Items from a data source
════
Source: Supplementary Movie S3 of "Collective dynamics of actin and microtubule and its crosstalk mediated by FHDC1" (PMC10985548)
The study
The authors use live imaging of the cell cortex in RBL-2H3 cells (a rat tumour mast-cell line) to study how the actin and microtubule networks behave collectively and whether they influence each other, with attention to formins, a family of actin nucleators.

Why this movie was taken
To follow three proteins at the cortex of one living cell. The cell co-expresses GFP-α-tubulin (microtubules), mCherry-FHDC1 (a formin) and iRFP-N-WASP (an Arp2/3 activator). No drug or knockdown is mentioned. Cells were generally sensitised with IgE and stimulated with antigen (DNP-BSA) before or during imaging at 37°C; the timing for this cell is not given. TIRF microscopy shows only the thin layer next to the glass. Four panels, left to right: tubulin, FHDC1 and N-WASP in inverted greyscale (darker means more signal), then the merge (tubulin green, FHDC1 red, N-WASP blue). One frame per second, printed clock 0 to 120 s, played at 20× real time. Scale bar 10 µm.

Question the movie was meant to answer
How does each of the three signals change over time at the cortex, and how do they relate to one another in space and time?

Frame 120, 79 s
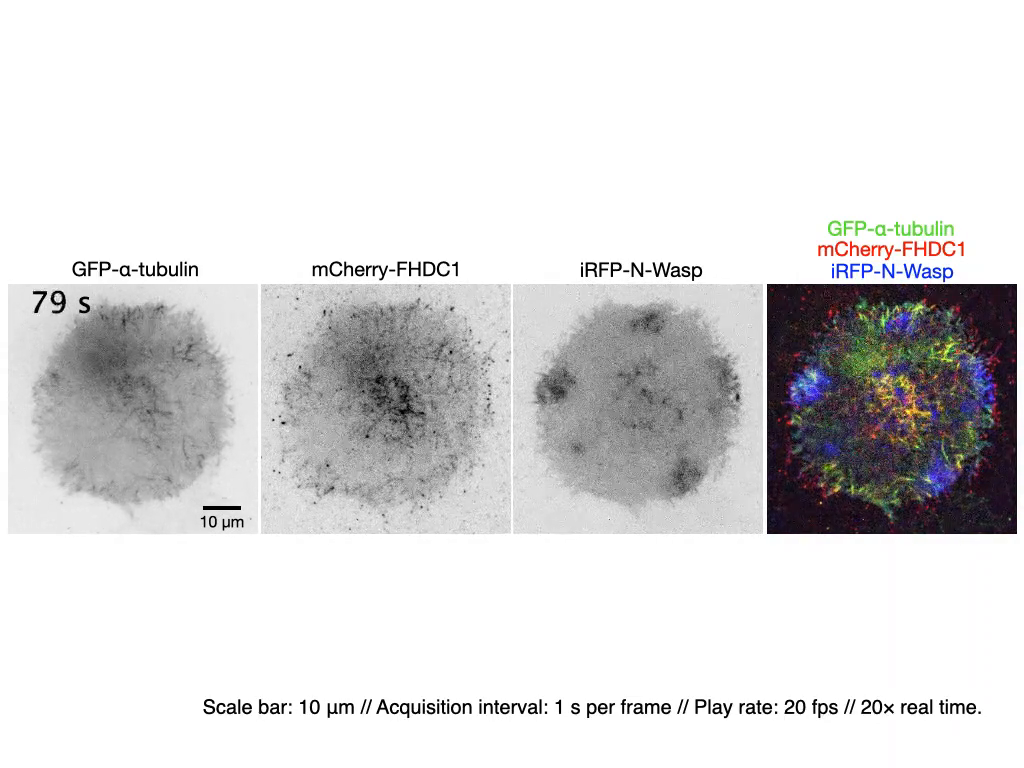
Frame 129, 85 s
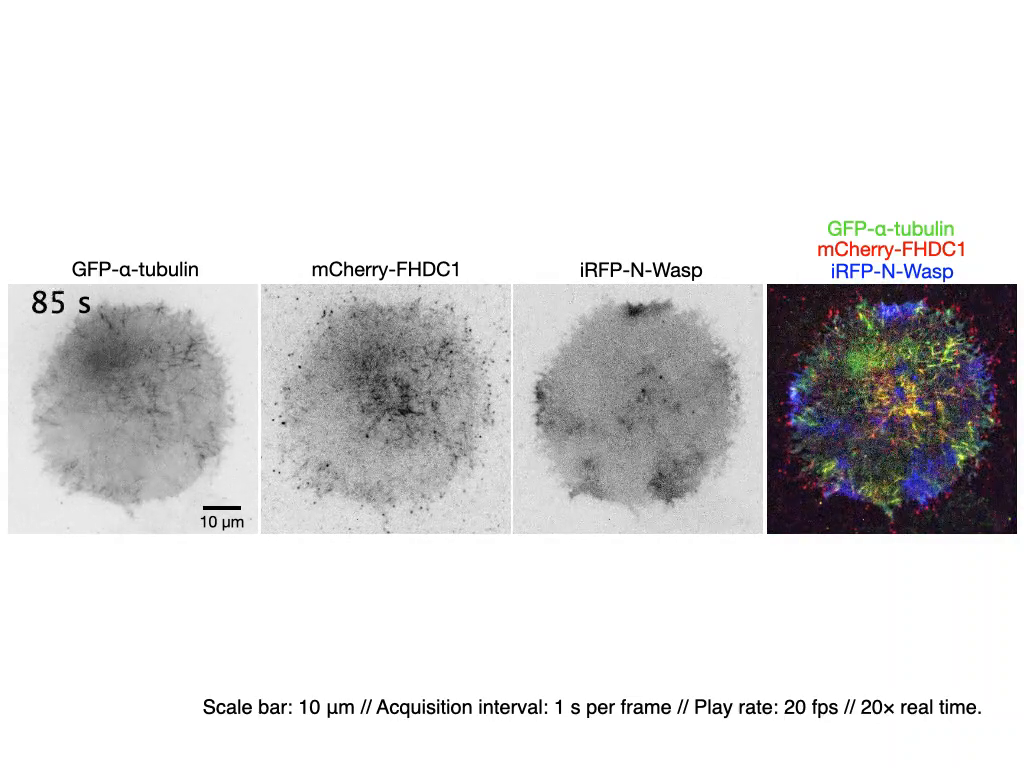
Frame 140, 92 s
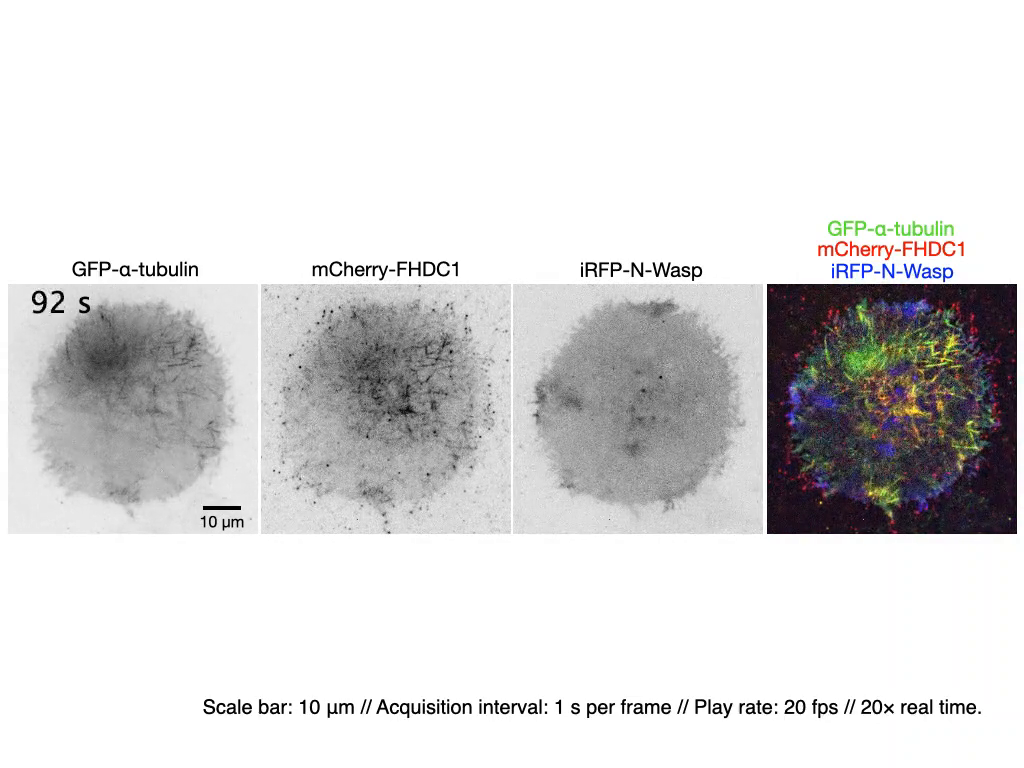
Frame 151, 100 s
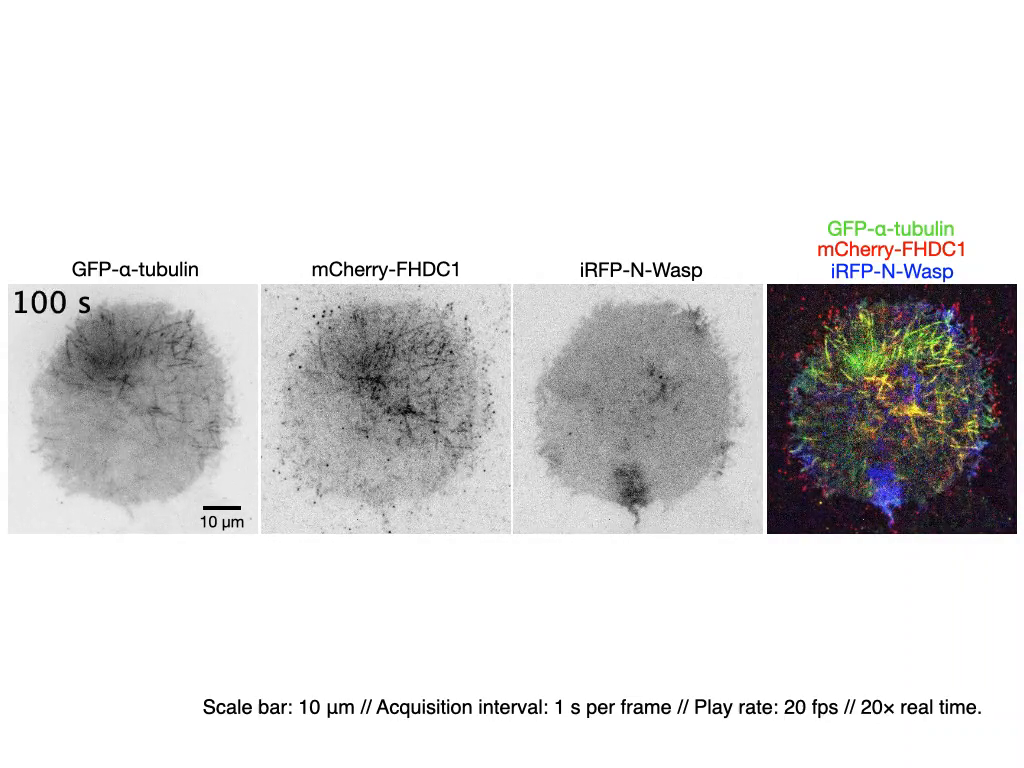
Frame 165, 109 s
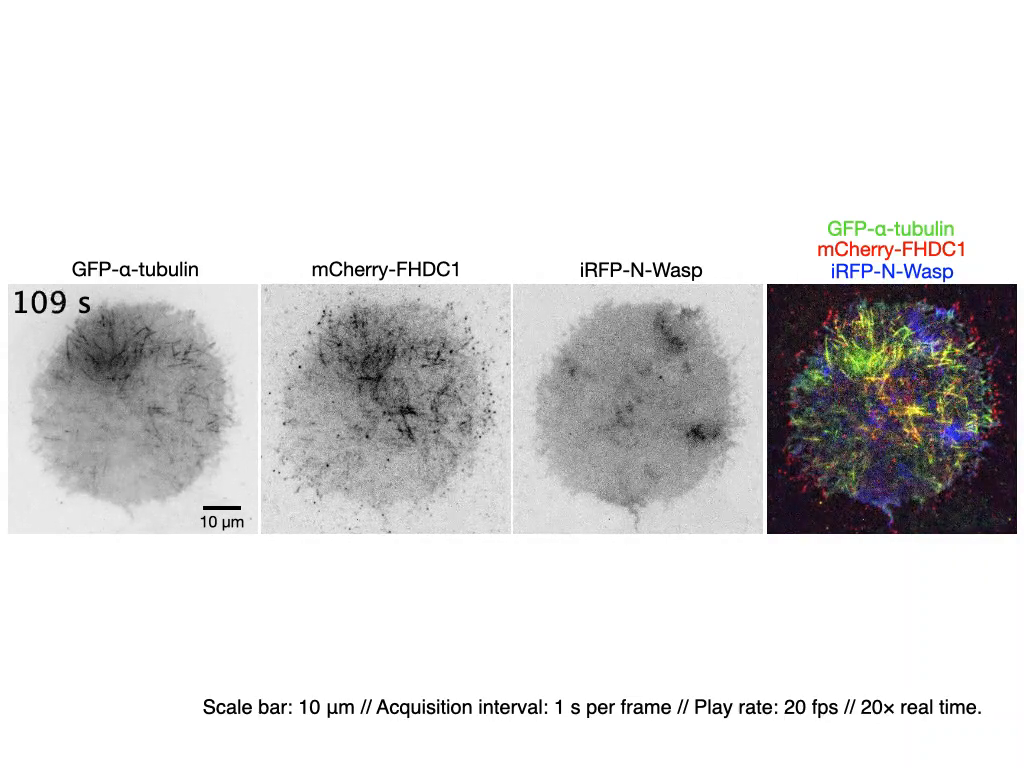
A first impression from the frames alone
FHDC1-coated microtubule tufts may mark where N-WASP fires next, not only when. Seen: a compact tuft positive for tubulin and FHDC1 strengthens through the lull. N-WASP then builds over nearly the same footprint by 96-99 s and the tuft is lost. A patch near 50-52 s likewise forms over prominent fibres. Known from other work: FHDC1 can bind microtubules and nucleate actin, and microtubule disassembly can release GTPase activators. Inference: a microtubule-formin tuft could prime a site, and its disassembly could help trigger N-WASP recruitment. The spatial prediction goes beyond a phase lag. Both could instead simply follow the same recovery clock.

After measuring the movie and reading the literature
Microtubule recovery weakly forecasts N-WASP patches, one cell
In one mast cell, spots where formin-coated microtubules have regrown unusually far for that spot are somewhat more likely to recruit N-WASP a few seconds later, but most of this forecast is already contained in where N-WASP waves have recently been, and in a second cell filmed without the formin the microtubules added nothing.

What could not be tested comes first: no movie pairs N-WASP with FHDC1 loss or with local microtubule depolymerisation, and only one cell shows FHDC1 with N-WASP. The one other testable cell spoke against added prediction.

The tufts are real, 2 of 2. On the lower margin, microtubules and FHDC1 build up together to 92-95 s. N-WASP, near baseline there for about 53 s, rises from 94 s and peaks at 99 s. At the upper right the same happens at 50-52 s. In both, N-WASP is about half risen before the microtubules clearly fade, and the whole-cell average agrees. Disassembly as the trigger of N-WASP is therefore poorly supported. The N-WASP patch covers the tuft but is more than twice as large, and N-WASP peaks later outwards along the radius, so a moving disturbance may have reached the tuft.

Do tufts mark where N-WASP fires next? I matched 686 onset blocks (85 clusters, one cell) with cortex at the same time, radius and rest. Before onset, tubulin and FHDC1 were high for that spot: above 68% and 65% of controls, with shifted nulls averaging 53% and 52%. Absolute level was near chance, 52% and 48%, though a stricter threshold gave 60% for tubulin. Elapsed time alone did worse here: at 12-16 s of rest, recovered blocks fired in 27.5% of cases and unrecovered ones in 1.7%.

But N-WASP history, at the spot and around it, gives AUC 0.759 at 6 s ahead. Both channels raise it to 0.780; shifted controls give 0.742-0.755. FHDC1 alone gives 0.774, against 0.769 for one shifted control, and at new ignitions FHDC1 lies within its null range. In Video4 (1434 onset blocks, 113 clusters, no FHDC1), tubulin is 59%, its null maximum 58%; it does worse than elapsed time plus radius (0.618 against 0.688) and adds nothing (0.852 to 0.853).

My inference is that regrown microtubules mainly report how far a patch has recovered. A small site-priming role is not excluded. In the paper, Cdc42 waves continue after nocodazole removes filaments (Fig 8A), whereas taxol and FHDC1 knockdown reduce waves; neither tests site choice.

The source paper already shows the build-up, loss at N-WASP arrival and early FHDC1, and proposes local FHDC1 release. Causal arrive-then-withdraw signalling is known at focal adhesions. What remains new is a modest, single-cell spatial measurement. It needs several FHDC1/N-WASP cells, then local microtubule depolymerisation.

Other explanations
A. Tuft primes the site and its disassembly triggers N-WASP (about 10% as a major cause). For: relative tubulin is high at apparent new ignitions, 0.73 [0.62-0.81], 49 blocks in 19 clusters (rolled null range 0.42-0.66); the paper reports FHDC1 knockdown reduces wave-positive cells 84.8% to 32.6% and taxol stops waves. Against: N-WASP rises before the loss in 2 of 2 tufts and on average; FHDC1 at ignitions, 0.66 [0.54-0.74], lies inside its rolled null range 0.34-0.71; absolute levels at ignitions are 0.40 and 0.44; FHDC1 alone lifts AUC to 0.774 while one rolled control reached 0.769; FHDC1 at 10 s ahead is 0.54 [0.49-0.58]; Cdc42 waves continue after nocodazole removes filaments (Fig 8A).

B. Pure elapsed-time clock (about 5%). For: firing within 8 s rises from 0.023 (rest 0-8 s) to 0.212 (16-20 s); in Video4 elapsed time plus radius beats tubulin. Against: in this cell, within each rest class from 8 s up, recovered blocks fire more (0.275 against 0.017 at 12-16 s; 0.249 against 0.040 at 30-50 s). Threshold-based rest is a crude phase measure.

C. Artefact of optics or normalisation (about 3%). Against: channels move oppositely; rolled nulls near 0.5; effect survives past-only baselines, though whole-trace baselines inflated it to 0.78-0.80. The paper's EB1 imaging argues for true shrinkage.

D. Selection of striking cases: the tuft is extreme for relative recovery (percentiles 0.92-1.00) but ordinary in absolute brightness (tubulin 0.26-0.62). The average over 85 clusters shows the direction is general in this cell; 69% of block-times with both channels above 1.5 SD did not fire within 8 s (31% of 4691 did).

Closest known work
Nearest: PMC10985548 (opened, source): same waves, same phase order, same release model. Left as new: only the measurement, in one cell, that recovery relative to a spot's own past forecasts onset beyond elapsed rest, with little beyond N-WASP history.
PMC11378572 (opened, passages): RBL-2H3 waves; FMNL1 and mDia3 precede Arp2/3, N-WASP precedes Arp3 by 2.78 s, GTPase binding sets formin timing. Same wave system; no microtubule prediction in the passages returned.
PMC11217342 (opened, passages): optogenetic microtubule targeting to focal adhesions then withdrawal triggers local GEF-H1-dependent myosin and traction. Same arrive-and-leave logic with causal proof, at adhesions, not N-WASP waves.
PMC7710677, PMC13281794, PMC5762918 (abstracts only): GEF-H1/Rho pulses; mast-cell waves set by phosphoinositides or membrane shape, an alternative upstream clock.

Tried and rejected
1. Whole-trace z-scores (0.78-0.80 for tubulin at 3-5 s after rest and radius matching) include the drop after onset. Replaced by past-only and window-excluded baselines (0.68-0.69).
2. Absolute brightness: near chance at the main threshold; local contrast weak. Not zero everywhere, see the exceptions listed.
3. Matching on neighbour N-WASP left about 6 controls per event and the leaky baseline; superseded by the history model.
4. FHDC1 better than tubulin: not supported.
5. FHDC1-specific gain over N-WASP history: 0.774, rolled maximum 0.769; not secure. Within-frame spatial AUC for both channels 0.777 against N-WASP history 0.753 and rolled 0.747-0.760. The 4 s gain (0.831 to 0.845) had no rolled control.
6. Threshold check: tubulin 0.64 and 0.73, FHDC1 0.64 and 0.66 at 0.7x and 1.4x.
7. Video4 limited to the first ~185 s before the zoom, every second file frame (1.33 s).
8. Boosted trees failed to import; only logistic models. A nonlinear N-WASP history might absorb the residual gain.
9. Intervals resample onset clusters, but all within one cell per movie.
════
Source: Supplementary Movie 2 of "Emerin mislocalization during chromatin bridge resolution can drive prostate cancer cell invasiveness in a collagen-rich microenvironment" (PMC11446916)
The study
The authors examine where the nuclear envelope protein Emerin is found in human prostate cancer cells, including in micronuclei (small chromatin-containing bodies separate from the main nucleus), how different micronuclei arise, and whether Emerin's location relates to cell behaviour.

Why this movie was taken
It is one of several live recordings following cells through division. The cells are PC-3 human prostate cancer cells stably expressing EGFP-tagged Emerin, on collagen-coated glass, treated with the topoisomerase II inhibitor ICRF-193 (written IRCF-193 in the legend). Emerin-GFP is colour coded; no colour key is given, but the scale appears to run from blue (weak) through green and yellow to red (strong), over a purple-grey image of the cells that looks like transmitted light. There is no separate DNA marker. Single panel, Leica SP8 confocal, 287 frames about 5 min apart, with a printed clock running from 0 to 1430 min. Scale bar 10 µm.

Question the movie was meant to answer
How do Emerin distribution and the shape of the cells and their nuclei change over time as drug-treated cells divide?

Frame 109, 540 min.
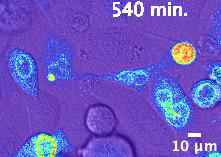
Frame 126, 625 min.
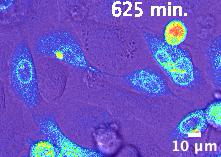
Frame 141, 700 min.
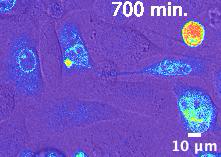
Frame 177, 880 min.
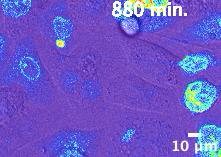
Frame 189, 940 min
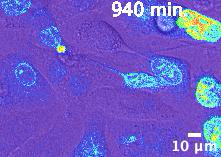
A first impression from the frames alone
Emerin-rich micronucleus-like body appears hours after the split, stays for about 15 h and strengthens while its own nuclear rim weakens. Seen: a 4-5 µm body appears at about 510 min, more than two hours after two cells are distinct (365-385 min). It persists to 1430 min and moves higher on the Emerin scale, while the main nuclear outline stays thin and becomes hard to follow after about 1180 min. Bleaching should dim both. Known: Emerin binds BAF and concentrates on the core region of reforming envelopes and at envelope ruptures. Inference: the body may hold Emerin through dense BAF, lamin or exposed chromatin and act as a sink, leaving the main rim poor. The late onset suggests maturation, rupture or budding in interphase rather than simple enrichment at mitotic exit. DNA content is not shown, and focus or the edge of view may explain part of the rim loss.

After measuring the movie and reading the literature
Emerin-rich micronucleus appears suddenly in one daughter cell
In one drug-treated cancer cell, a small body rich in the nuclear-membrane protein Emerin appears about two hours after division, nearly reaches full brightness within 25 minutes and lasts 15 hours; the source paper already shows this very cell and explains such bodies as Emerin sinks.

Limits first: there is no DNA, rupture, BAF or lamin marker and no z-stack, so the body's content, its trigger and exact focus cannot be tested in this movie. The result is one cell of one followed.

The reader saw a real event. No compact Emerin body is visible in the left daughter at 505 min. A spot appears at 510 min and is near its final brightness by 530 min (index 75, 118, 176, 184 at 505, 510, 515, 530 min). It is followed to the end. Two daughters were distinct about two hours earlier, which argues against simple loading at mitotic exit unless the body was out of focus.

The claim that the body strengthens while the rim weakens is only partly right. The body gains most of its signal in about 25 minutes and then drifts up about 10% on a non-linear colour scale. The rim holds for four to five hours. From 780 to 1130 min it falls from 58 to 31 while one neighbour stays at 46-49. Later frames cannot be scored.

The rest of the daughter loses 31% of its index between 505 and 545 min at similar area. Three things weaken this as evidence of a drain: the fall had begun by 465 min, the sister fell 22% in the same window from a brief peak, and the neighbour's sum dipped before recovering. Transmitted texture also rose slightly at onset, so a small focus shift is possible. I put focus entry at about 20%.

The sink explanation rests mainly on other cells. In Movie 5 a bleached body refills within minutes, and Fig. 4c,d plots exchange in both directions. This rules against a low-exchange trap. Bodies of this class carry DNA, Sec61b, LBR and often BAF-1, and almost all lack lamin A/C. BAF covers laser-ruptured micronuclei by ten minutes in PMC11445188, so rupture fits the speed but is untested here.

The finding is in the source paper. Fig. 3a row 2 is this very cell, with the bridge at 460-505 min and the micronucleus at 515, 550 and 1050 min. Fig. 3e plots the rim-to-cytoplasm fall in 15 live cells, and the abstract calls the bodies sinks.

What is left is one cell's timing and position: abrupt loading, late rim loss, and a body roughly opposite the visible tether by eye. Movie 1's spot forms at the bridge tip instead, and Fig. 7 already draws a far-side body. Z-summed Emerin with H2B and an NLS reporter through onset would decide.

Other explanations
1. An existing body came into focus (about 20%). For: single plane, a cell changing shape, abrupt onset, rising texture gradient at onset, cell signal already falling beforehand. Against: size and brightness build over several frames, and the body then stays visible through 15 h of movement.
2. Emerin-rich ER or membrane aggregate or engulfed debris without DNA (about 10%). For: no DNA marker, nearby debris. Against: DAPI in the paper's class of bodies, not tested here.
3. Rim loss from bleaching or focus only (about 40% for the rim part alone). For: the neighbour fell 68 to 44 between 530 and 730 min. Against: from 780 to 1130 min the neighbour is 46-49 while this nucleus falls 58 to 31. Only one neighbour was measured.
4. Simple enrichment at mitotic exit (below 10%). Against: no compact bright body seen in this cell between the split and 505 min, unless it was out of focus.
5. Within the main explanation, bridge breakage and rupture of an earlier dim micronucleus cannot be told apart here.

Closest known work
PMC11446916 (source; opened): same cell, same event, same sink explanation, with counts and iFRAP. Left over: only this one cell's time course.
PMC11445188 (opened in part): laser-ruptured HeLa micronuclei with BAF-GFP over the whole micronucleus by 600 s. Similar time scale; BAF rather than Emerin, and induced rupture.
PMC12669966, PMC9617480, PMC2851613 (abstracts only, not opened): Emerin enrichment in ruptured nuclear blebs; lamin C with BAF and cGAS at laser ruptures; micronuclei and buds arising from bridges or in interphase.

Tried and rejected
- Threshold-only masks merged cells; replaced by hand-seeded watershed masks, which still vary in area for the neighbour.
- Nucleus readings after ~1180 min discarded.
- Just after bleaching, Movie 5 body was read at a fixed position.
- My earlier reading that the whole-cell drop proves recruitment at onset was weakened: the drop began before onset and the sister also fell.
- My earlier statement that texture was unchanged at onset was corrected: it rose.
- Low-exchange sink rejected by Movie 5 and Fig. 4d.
════
Lines above that include the string "given" need to be copied.

### SOLUTION FOR THIS TASK
To follow three proteins at the cortex of one living cell. The cell co-expresses GFP-α-tubulin (microtubules), mCherry-FHDC1 (a formin) and iRFP-N-WASP (an Arp2/3 activator). No drug or knockdown is mentioned. Cells were generally sensitised with IgE and stimulated with antigen (DNP-BSA) before or during imaging at 37°C; the timing for this cell is not given. TIRF microscopy shows only the thin layer next to the glass. Four panels, left to right: tubulin, FHDC1 and N-WASP in inverted greyscale (darker means more signal), then the merge (tubulin green, FHDC1 red, N-WASP blue). One frame per second, printed clock 0 to 120 s, played at 20× real time. Scale bar 10 µm.
It is one of several live recordings following cells through division. The cells are PC-3 human prostate cancer cells stably expressing EGFP-tagged Emerin, on collagen-coated glass, treated with the topoisomerase II inhibitor ICRF-193 (written IRCF-193 in the legend). Emerin-GFP is colour coded; no colour key is given, but the scale appears to run from blue (weak) through green and yellow to red (strong), over a purple-grey image of the cells that looks like transmitted light. There is no separate DNA marker. Single panel, Leica SP8 confocal, 287 frames about 5 min apart, with a printed clock running from 0 to 1430 min. Scale bar 10 µm.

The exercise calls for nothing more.